[Data items]
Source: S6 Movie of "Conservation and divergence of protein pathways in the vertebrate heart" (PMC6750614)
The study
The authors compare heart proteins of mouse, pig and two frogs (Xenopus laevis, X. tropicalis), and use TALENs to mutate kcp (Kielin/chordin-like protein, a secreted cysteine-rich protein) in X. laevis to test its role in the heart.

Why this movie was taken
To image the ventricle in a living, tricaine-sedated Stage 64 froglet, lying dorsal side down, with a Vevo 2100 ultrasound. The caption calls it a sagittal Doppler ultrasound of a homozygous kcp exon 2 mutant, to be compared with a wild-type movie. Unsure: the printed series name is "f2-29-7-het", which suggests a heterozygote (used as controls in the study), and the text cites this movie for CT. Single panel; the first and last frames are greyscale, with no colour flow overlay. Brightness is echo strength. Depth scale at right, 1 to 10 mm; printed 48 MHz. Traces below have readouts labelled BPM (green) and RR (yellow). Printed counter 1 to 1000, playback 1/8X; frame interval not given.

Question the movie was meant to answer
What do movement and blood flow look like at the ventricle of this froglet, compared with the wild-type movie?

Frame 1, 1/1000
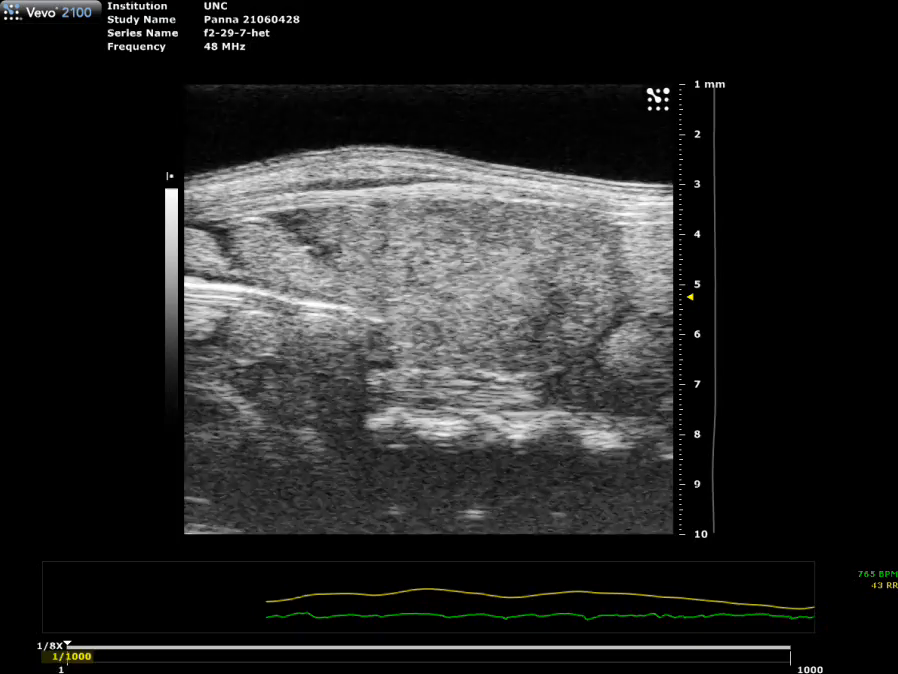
The frog heart pumps with one ventricle: two atria fill it, and it ejects through the conus arteriosus to the lungs, skin and body. Frog ventricles are mostly spongy, with muscle trabeculae that squeeze blood from the spaces between them and limit mixing of the two atrial streams. Kcp is a secreted protein that, in other work, enhances BMP and suppresses TGF-beta signalling (PMC10315795), so its loss could alter how the heart is built. The beat tests the functional result, though this animal's genotype is uncertain (the series name says "het").

The froglet lies belly up, so its layered ventral body wall comes first, at about 2.3 to 3.5 mm. Beneath it, a finely speckled mass reaching about 6.5 mm is probably the heart: mainly ventricle, perhaps with blood-filled atria that look the same. Amphibian blood, with its nucleated red cells, is itself strongly echogenic (PMC9705478), so chambers need not look dark and none stands out here. Dark clefts at the edges may be pericardial space or chamber borders, and the strong echoes at 7 to 8 mm probably come from dorsal tissue or lung.

One still cannot separate systole from diastole, and without a colour overlay it gives no flow direction. The 765 BPM readout is implausible for a frog heart, so rate must come from wall motion.

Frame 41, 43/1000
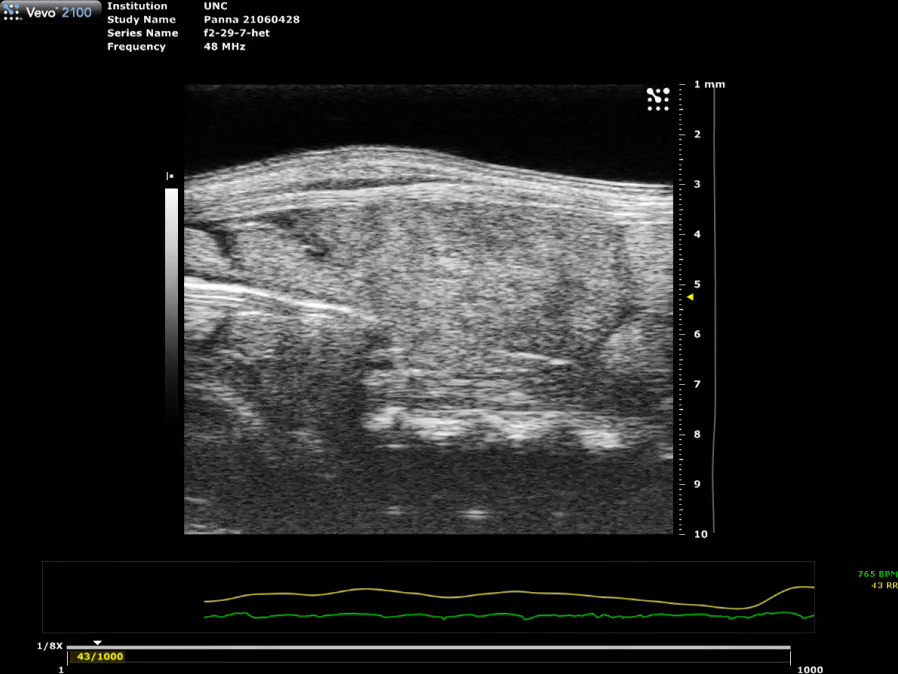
The heart has moved through part of a beat, and the movement is local and deep. The body wall, the bright oblique interface beside the heart and the strong dorsal echoes hold still, so neither breathing nor whole-body movement explains it. The deep border of the mass rises toward the body wall, from about 6.8 mm to 6.6 mm by count 30 and 6.45 mm by 43, where it slows. It brightens into a thin tilted line as it rises, and fine speckle fills the space behind it and the darker zone beside it, so a quick shift is running into a near pause.

The line is probably a smooth wall, pericardium or valve surface that has turned to face the beam. Speckle spreading behind it could be blood entering a chamber on the deep side, such as an atrium, and pushing the wall up; blood entering the spongy ventricle, or tissue rotating into the plane, would look similar. Without colour flow or a repeat, I cannot assign systole or diastole. The rising yellow trace, probably respiration, does not settle it.

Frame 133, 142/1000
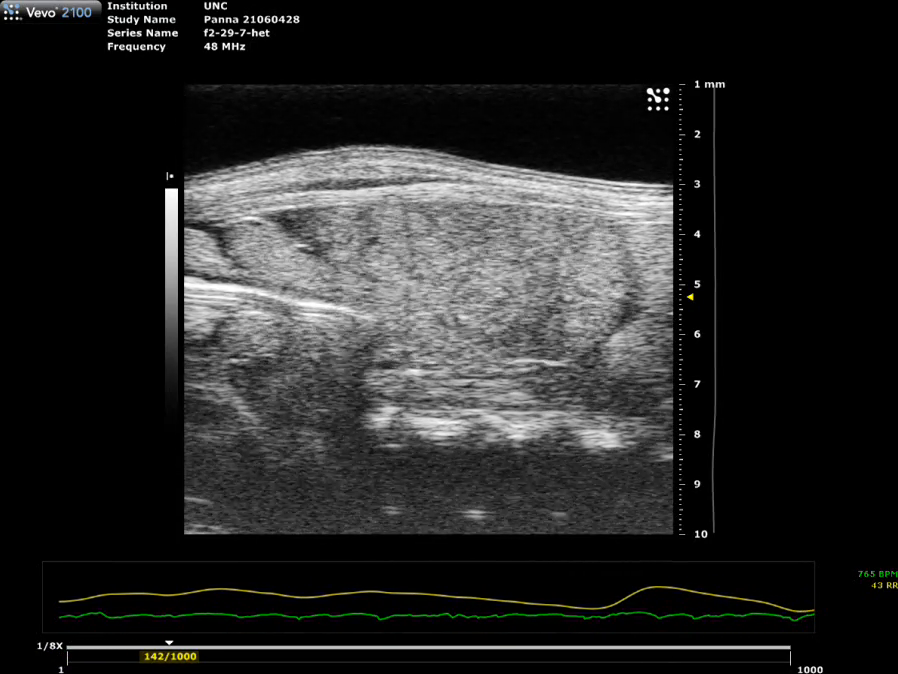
The heart is still changing slowly, with no abrupt squeeze of the whole mass. The dark cleft under the body wall, beside the bright oblique interface, narrows slightly by about count 61, then reopens and is wider by count 142. The deep border rests near 6.4 to 6.45 mm until about count 125, then lies flatter and deeper, near 6.6 mm. So the pause I described at this line continued while the cleft moved.

A cleft opening superficially as the deep border sinks fits a ventricle that shifts or changes shape, perhaps as a neighbouring chamber empties or fills, better than uniform swelling or shrinking. The gradual pace would suit filling, but without the frame interval that is a guess. Inside the mass, a bright streak near 4.5 mm shows from about count 50 to 90 and holds its place, so it is probably a muscle or valve surface facing the beam. The rest of the speckle rearranges into faint curved patterns, possibly red cells moving among the trabeculae, though tissue sliding through the plane could do the same.

The body wall stays still while the yellow trace rises and falls, so breathing is an unlikely driver. Flow direction remains unmeasured.

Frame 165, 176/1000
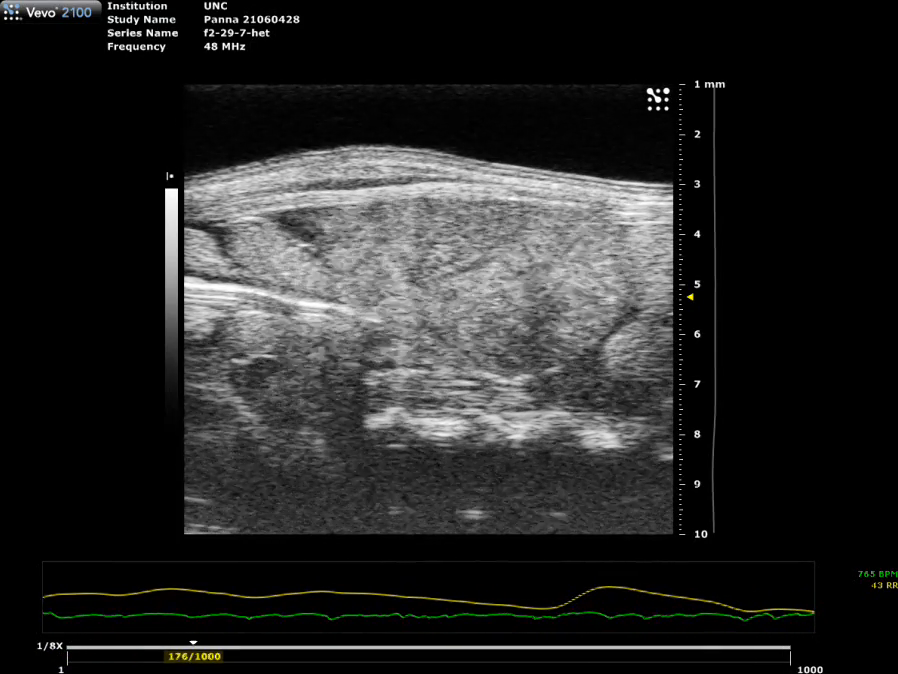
The heart now changes shape faster, mainly along its deep border. The border that kept its place for so long sinks away from the body wall, from about 6.55 mm at count 142 to 6.8 mm by 155 and 6.85 mm by 176, and its line dims as it tilts out of the beam. The speckled space behind it closes as it sinks. By about counts 163 to 172 a fainter edge slopes up from there toward the rounded body beside the heart, probably the same wall continuing round the flank, so the heart's outline is full and convex. The dark cleft curves more clearly around the rounded body, as if two surfaces slide past each other.

If the closing space is an atrium, its contraction could be emptying blood into the ventricle; a ventricle simply turning into that space would look similar. Inside the mass, fine oblique streaks replace much of the even speckle, strongest at count 176. They could be red cells streaming between trabeculae, since scatterers moving during the line-by-line scan smear into streaks, or trabeculae reorienting. The quicker pace suggests a new phase of the beat, but no clear inward movement of the whole outline marks it as systole. The body wall and strong dorsal echoes stay still, so the motion remains local.

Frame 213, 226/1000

◆ **Your task**: Repeat, word for word, the lines from the start of the records to the line that contains "Frame 1, 1/1000", both of them included, and no others.

◆ **Result**:
Source: S6 Movie of "Conservation and divergence of protein pathways in the vertebrate heart" (PMC6750614)
The study
The authors compare heart proteins of mouse, pig and two frogs (Xenopus laevis, X. tropicalis), and use TALENs to mutate kcp (Kielin/chordin-like protein, a secreted cysteine-rich protein) in X. laevis to test its role in the heart.

Why this movie was taken
To image the ventricle in a living, tricaine-sedated Stage 64 froglet, lying dorsal side down, with a Vevo 2100 ultrasound. The caption calls it a sagittal Doppler ultrasound of a homozygous kcp exon 2 mutant, to be compared with a wild-type movie. Unsure: the printed series name is "f2-29-7-het", which suggests a heterozygote (used as controls in the study), and the text cites this movie for CT. Single panel; the first and last frames are greyscale, with no colour flow overlay. Brightness is echo strength. Depth scale at right, 1 to 10 mm; printed 48 MHz. Traces below have readouts labelled BPM (green) and RR (yellow). Printed counter 1 to 1000, playback 1/8X; frame interval not given.

Question the movie was meant to answer
What do movement and blood flow look like at the ventricle of this froglet, compared with the wild-type movie?

Frame 1, 1/1000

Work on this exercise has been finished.